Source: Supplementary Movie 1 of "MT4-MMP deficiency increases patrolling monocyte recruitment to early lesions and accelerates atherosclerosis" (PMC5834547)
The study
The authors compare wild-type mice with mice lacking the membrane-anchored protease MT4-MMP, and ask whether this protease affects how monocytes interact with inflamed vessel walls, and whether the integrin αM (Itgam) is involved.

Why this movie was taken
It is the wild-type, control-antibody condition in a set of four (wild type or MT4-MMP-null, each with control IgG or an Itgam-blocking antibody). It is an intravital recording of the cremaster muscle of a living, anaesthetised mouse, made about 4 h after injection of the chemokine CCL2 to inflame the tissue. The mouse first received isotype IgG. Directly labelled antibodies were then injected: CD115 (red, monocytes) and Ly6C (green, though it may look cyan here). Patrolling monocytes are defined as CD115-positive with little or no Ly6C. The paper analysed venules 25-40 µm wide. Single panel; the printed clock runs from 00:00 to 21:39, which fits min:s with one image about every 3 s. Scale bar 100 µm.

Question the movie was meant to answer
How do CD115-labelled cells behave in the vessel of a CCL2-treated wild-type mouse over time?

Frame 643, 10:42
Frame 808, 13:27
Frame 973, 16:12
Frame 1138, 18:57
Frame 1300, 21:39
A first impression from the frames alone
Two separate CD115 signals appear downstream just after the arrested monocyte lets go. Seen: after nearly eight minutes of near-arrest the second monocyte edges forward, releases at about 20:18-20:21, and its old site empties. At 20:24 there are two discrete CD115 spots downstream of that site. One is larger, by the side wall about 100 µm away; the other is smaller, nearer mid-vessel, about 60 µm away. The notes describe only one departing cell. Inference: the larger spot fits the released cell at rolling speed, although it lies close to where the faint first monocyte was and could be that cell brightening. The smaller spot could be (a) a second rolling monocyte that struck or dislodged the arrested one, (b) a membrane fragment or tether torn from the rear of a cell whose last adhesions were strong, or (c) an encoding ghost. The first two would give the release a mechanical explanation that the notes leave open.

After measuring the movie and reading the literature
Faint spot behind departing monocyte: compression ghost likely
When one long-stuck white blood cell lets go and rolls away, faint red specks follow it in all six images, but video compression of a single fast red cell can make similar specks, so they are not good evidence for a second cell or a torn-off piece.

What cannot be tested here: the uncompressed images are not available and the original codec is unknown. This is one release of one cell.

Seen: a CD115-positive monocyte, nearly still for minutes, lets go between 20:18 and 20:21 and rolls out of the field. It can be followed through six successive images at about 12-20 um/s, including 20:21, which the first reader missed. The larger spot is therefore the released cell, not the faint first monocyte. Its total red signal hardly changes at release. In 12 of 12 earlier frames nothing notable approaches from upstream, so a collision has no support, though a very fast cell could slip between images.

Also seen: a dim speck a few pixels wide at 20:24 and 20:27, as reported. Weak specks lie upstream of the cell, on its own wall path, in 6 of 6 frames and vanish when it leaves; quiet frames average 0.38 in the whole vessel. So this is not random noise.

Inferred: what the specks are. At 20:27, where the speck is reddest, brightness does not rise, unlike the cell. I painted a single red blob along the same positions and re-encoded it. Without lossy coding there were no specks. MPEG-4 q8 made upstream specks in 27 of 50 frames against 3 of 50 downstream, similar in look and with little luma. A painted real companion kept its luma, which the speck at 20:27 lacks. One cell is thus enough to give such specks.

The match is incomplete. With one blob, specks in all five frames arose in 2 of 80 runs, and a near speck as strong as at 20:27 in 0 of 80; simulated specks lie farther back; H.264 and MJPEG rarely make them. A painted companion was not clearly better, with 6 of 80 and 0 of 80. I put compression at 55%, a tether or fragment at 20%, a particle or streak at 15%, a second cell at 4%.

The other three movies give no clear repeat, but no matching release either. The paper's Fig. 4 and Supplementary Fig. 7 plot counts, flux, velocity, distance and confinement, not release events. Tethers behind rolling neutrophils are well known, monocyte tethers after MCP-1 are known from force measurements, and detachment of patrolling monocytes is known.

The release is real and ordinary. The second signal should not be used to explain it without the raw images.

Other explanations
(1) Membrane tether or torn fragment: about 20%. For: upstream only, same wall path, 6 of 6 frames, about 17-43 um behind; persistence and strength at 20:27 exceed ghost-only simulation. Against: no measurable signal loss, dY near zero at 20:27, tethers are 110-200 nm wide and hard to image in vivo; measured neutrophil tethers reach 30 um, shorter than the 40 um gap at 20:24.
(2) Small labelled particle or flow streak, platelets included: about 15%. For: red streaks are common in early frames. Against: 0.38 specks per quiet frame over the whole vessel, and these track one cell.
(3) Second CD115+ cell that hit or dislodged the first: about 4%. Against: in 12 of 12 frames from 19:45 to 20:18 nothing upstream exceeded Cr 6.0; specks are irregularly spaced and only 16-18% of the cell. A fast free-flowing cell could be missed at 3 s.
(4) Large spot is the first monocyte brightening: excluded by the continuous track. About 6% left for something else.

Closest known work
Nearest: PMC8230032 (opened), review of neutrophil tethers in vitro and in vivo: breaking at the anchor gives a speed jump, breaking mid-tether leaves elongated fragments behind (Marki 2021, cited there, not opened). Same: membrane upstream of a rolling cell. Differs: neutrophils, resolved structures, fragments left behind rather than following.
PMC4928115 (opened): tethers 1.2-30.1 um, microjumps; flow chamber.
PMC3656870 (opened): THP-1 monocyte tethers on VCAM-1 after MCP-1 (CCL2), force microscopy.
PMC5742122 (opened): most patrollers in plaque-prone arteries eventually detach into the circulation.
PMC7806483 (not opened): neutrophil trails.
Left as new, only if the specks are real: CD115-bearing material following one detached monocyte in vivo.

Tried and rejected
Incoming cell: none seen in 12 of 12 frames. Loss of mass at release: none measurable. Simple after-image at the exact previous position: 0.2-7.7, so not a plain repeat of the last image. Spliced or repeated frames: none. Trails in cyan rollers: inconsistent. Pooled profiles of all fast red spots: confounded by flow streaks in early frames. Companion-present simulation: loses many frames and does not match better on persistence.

--------------------------------------------------

▶ **The task**:
Each line of the listing is to be output verbatim.

▶ **Response area**:
Source: Supplementary Movie 1 of "MT4-MMP deficiency increases patrolling monocyte recruitment to early lesions and accelerates atherosclerosis" (PMC5834547)
The study
The authors compare wild-type mice with mice lacking the membrane-anchored protease MT4-MMP, and ask whether this protease affects how monocytes interact with inflamed vessel walls, and whether the integrin αM (Itgam) is involved.

Why this movie was taken
It is the wild-type, control-antibody condition in a set of four (wild type or MT4-MMP-null, each with control IgG or an Itgam-blocking antibody). It is an intravital recording of the cremaster muscle of a living, anaesthetised mouse, made about 4 h after injection of the chemokine CCL2 to inflame the tissue. The mouse first received isotype IgG. Directly labelled antibodies were then injected: CD115 (red, monocytes) and Ly6C (green, though it may look cyan here). Patrolling monocytes are defined as CD115-positive with little or no Ly6C. The paper analysed venules 25-40 µm wide. Single panel; the printed clock runs from 00:00 to 21:39, which fits min:s with one image about every 3 s. Scale bar 100 µm.

Question the movie was meant to answer
How do CD115-labelled cells behave in the vessel of a CCL2-treated wild-type mouse over time?

Frame 643, 10:42
Frame 808, 13:27
Frame 973, 16:12
Frame 1138, 18:57
Frame 1300, 21:39
A first impression from the frames alone
Two separate CD115 signals appear downstream just after the arrested monocyte lets go. Seen: after nearly eight minutes of near-arrest the second monocyte edges forward, releases at about 20:18-20:21, and its old site empties. At 20:24 there are two discrete CD115 spots downstream of that site. One is larger, by the side wall about 100 µm away; the other is smaller, nearer mid-vessel, about 60 µm away. The notes describe only one departing cell. Inference: the larger spot fits the released cell at rolling speed, although it lies close to where the faint first monocyte was and could be that cell brightening. The smaller spot could be (a) a second rolling monocyte that struck or dislodged the arrested one, (b) a membrane fragment or tether torn from the rear of a cell whose last adhesions were strong, or (c) an encoding ghost. The first two would give the release a mechanical explanation that the notes leave open.

After measuring the movie and reading the literature
Faint spot behind departing monocyte: compression ghost likely
When one long-stuck white blood cell lets go and rolls away, faint red specks follow it in all six images, but video compression of a single fast red cell can make similar specks, so they are not good evidence for a second cell or a torn-off piece.

What cannot be tested here: the uncompressed images are not available and the original codec is unknown. This is one release of one cell.

Seen: a CD115-positive monocyte, nearly still for minutes, lets go between 20:18 and 20:21 and rolls out of the field. It can be followed through six successive images at about 12-20 um/s, including 20:21, which the first reader missed. The larger spot is therefore the released cell, not the faint first monocyte. Its total red signal hardly changes at release. In 12 of 12 earlier frames nothing notable approaches from upstream, so a collision has no support, though a very fast cell could slip between images.

Also seen: a dim speck a few pixels wide at 20:24 and 20:27, as reported. Weak specks lie upstream of the cell, on its own wall path, in 6 of 6 frames and vanish when it leaves; quiet frames average 0.38 in the whole vessel. So this is not random noise.

Inferred: what the specks are. At 20:27, where the speck is reddest, brightness does not rise, unlike the cell. I painted a single red blob along the same positions and re-encoded it. Without lossy coding there were no specks. MPEG-4 q8 made upstream specks in 27 of 50 frames against 3 of 50 downstream, similar in look and with little luma. A painted real companion kept its luma, which the speck at 20:27 lacks. One cell is thus enough to give such specks.

The match is incomplete. With one blob, specks in all five frames arose in 2 of 80 runs, and a near speck as strong as at 20:27 in 0 of 80; simulated specks lie farther back; H.264 and MJPEG rarely make them. A painted companion was not clearly better, with 6 of 80 and 0 of 80. I put compression at 55%, a tether or fragment at 20%, a particle or streak at 15%, a second cell at 4%.

The other three movies give no clear repeat, but no matching release either. The paper's Fig. 4 and Supplementary Fig. 7 plot counts, flux, velocity, distance and confinement, not release events. Tethers behind rolling neutrophils are well known, monocyte tethers after MCP-1 are known from force measurements, and detachment of patrolling monocytes is known.

The release is real and ordinary. The second signal should not be used to explain it without the raw images.

Other explanations
(1) Membrane tether or torn fragment: about 20%. For: upstream only, same wall path, 6 of 6 frames, about 17-43 um behind; persistence and strength at 20:27 exceed ghost-only simulation. Against: no measurable signal loss, dY near zero at 20:27, tethers are 110-200 nm wide and hard to image in vivo; measured neutrophil tethers reach 30 um, shorter than the 40 um gap at 20:24.
(2) Small labelled particle or flow streak, platelets included: about 15%. For: red streaks are common in early frames. Against: 0.38 specks per quiet frame over the whole vessel, and these track one cell.
(3) Second CD115+ cell that hit or dislodged the first: about 4%. Against: in 12 of 12 frames from 19:45 to 20:18 nothing upstream exceeded Cr 6.0; specks are irregularly spaced and only 16-18% of the cell. A fast free-flowing cell could be missed at 3 s.
(4) Large spot is the first monocyte brightening: excluded by the continuous track. About 6% left for something else.

Closest known work
Nearest: PMC8230032 (opened), review of neutrophil tethers in vitro and in vivo: breaking at the anchor gives a speed jump, breaking mid-tether leaves elongated fragments behind (Marki 2021, cited there, not opened). Same: membrane upstream of a rolling cell. Differs: neutrophils, resolved structures, fragments left behind rather than following.
PMC4928115 (opened): tethers 1.2-30.1 um, microjumps; flow chamber.
PMC3656870 (opened): THP-1 monocyte tethers on VCAM-1 after MCP-1 (CCL2), force microscopy.
PMC5742122 (opened): most patrollers in plaque-prone arteries eventually detach into the circulation.
PMC7806483 (not opened): neutrophil trails.
Left as new, only if the specks are real: CD115-bearing material following one detached monocyte in vivo.

Tried and rejected
Incoming cell: none seen in 12 of 12 frames. Loss of mass at release: none measurable. Simple after-image at the exact previous position: 0.2-7.7, so not a plain repeat of the last image. Spliced or repeated frames: none. Trails in cyan rollers: inconsistent. Pooled profiles of all fast red spots: confounded by flow streaks in early frames. Companion-present simulation: loses many frames and does not match better on persistence.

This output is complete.